3. Yargıtay İçtihadı Birleştirme Büyük Genel Kurulunun, 16.05.1956 tarihli ve 1954/1 Esas, 1956/7 Karar sayılı kararı ile “... Usûlü dairesinde istimlak muamelesine tevessül edilmeksizin gayrimenkulü yola kalbedilen şahsın, gayrimenkulünün bedelinin tahsiline ilişkin olarak, gayrimenkulünü yola kalbeden hükmü şahsiyeti aleyhine açacağı bedel davasında müruruzamanın mevzuubahis olamayacağına ve bu itibarla da, hadisede Borçlar Kanunu'nun 66. maddesinin tatbik kabiliyeti bulunmadığına ...” karar verilmiştir.
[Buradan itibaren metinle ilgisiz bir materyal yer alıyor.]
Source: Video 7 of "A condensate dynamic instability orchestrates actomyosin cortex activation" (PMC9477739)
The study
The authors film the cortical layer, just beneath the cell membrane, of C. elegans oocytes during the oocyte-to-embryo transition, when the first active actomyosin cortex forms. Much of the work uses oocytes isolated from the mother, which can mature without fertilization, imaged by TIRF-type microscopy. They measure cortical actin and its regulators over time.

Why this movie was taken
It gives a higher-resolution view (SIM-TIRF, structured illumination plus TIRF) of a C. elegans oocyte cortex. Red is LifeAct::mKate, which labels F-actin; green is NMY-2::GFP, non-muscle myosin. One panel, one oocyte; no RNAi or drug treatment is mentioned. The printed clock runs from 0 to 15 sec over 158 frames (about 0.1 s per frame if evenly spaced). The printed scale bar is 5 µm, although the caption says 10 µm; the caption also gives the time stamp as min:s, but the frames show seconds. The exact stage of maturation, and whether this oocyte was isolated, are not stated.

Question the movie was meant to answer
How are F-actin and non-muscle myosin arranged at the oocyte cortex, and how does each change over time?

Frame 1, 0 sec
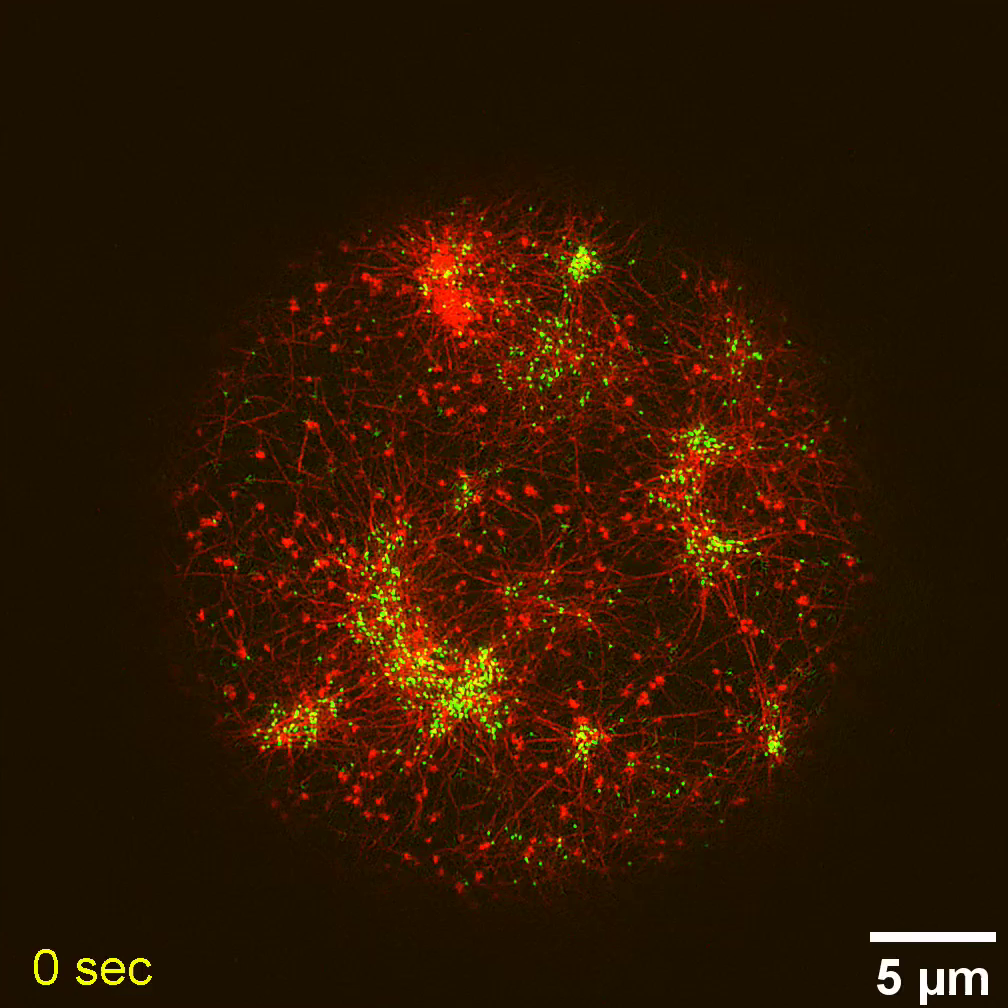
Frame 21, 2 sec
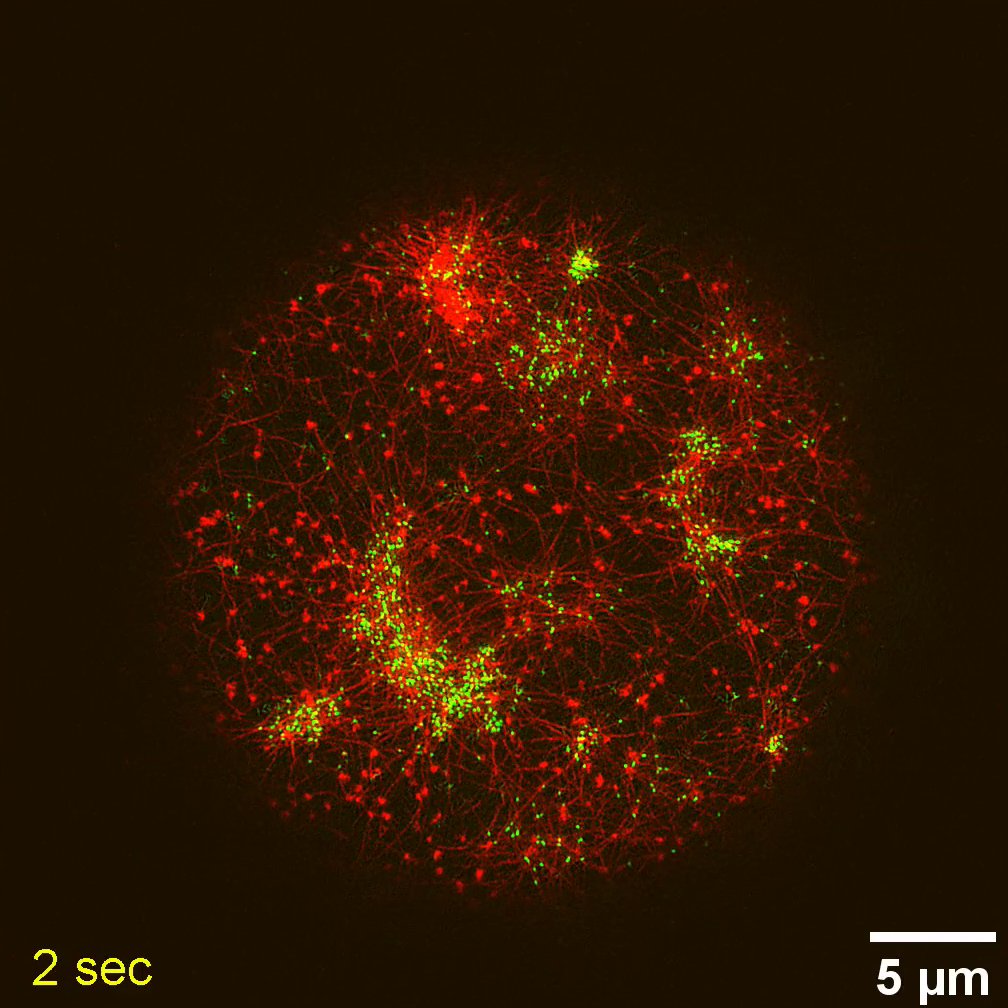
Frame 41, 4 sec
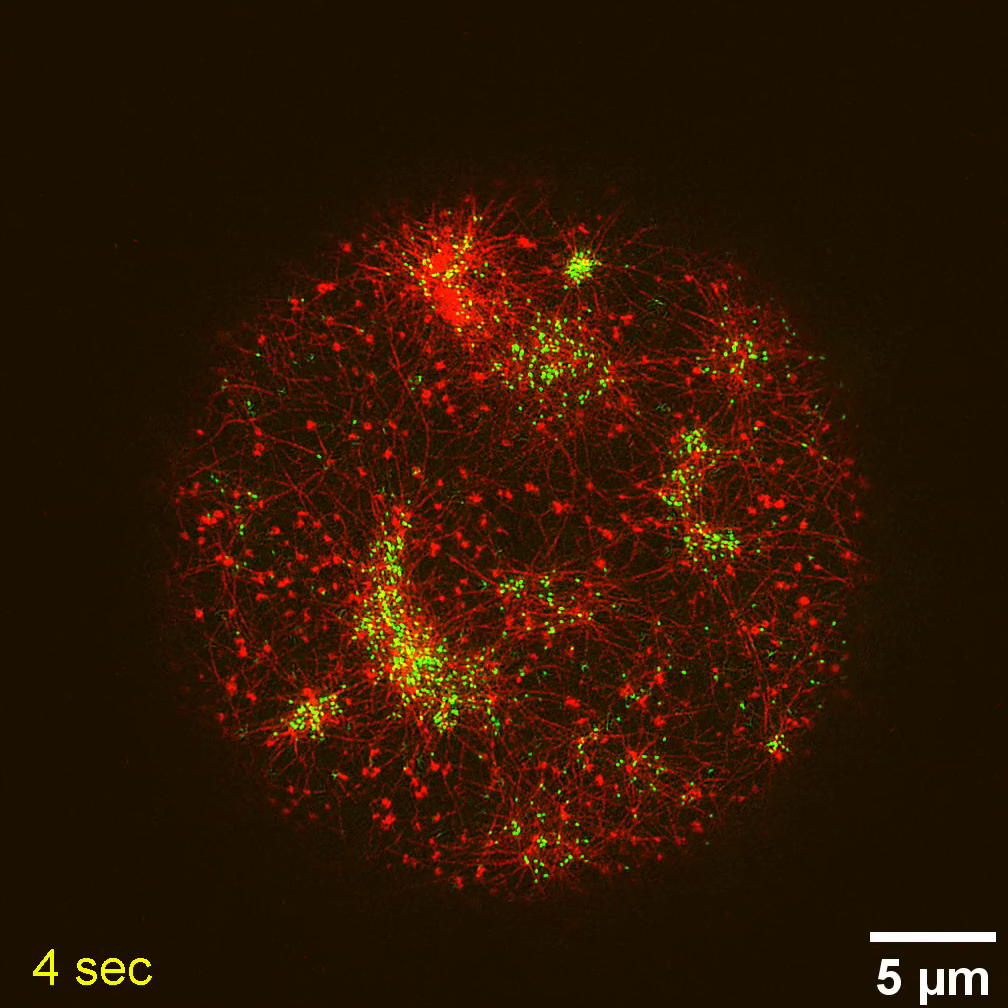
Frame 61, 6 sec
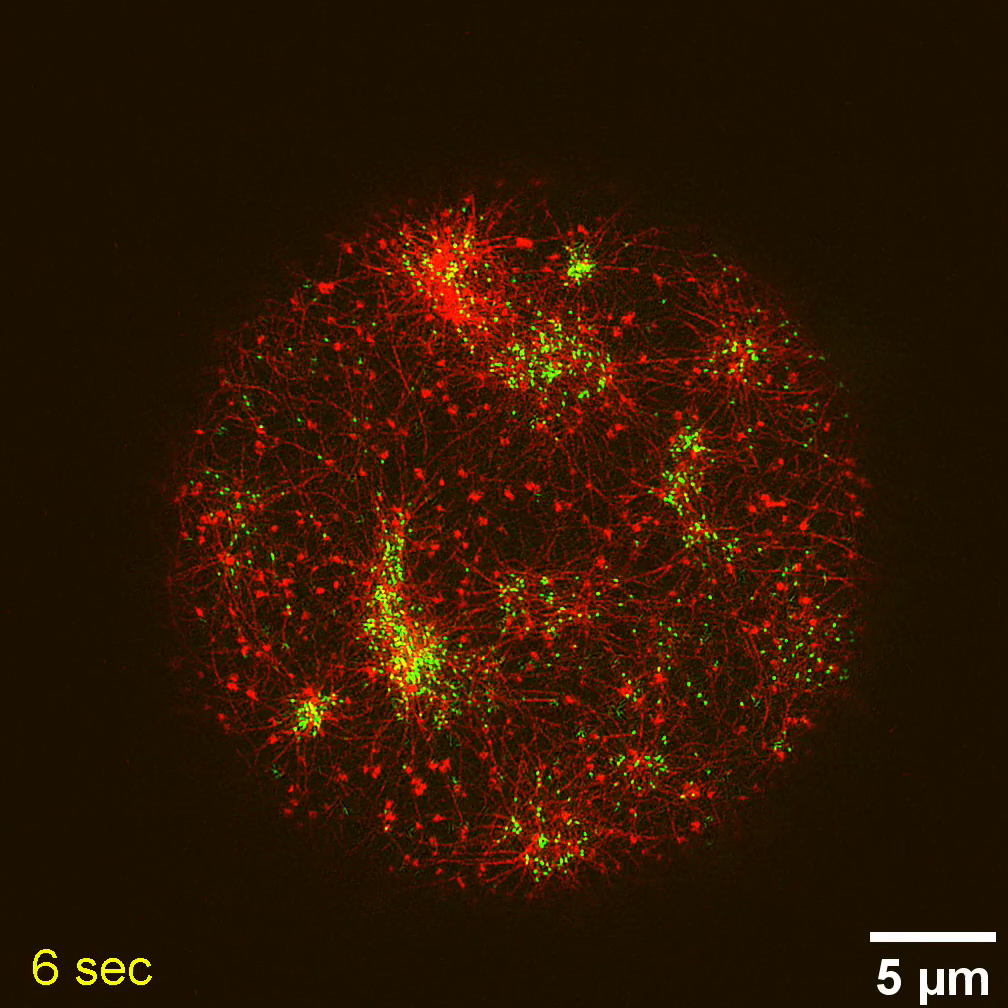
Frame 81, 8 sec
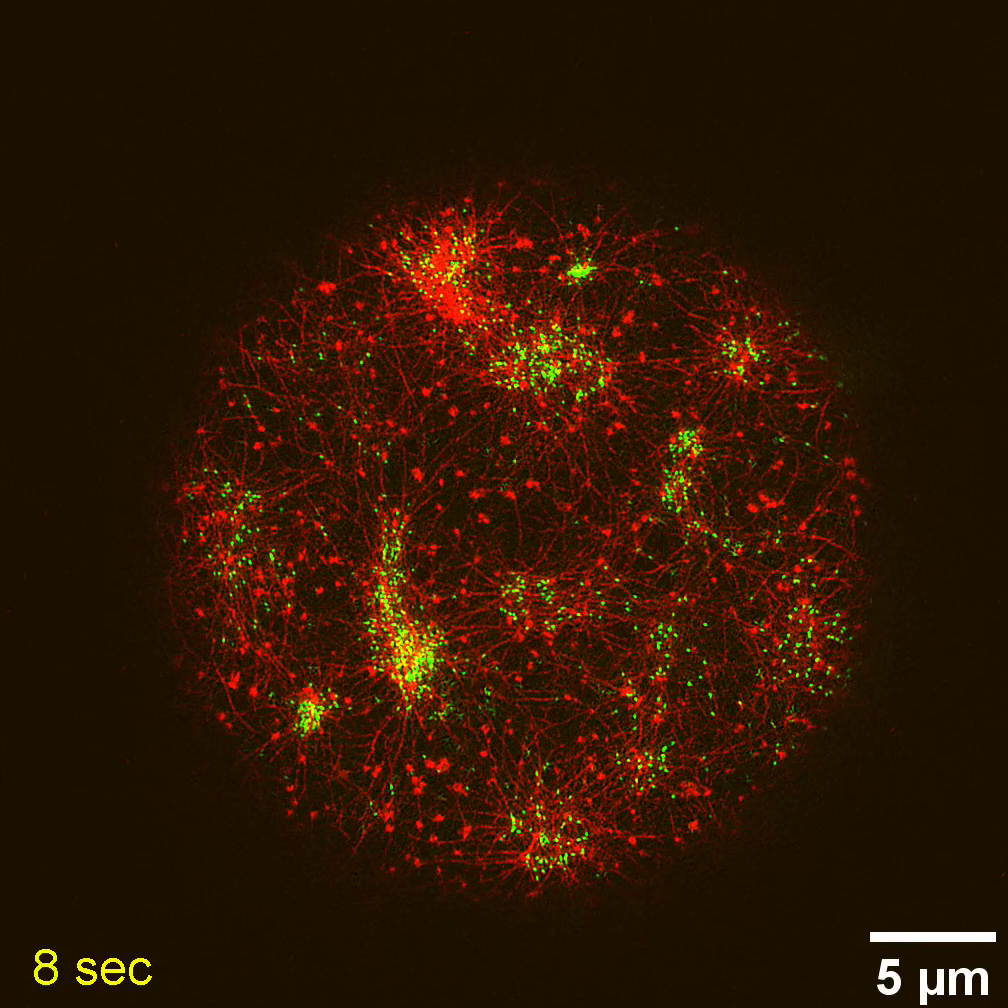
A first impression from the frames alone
One focus passes through almost a whole pulse (recruitment, compaction, fading) in about 15 s. Seen: at the start this focus holds only a few NMY-2 puncta on filaments spanning band and arc. It fills to two loose groups by about 6-8 s, draws into one rounded cluster on the band side by 9-11 s, and is a narrow remnant at 15 s. Its far-side group empties or disperses into the mesh. This weakens the summary's statement that no domain shows a whole cycle. The notes also use 'central focus' for two different foci: the one lost by 2 s lies nearer the actin-dense patch, while this one rises first and is the remnant in note 8. Inference: weak domains may run a shorter cycle than the roughly 30 s zygote period cited in the notes, so cycle length could depend on how much myosin a domain recruits.

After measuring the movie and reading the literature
Myosin focus: one half fades, other half densifies
In one worm egg cell, a small myosin focus roughly doubled in about 5 seconds, and then one half faded where it stood while the other half kept getting denser, so the focus as a whole did not complete a rise-and-fall pulse in the 15-second film.

Limits first: this is one focus in one oocyte. The tests that the cause needs (a RhoA marker, myosin turnover, perturbation) and the test that a size-duration rule needs (many whole pulses at fine sampling) cannot be run.

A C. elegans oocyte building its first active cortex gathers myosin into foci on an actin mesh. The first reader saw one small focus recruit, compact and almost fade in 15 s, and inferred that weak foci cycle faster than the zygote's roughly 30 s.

4. 2942 sayılı Kamulaştırma Kanunu'nun (2942 sayılı Kanun) 11 inci ve 12 nci maddeleri.

3. Değerlendirme

1. Bölge Adliye Mahkemelerinin nihai kararlarının bozulması 6100 sayılı Kanun’un 371 inci maddesi ile 369 uncu maddesinin birinci fıkrasında yer alan sebeplerden birinin varlığı hâlinde mümkündür.

2. Dava konusu taşınmaza 2942 sayılı Kanun'un 11 inci maddesinin birinci fıkrasının (g) bendi uyarınca emsalin üstün ve eksik yönleri belirlenip kıyaslaması yapılarak değer biçilmesi yerindedir.

3. Temyizen incelenen karar, tarafların karşılıklı iddia ve savunmalarına, dayandıkları belgelere, uyuşmazlığa uygulanması gereken hukuk kuralları ile hukukî ilişkinin nitelendirilmesine, dava şartlarına, yargılama ve ispat kuralları ile kararda belirtilen gerekçelere göre usul ve kanuna uygun olup, temyiz dilekçesinde ileri sürülen nedenler kararın bozulmasını gerektirecek nitelikte görülmemiştir.

VI. KARAR

Açıklanan sebeplerle;

Davalı idare vekilinin yerinde görülmeyen tüm temyiz itirazlarının reddiyle usul ve kanuna uygun Bölge Adliye Mahkemesi kararının 6100 sayılı Kanun’un 370 inci maddesinin birinci fıkrası uyarınca ONANMASINA,

Davalı idare harçtan muaf olduğundan harç alınmasına yer olmadığına,

Dosyanın İlk Derece Mahkemesine, kararın bir örneğinin Bölge Adliye Mahkemesine gönderilmesine,

16.05.2024 tarihinde oy birliğiyle karar verildi.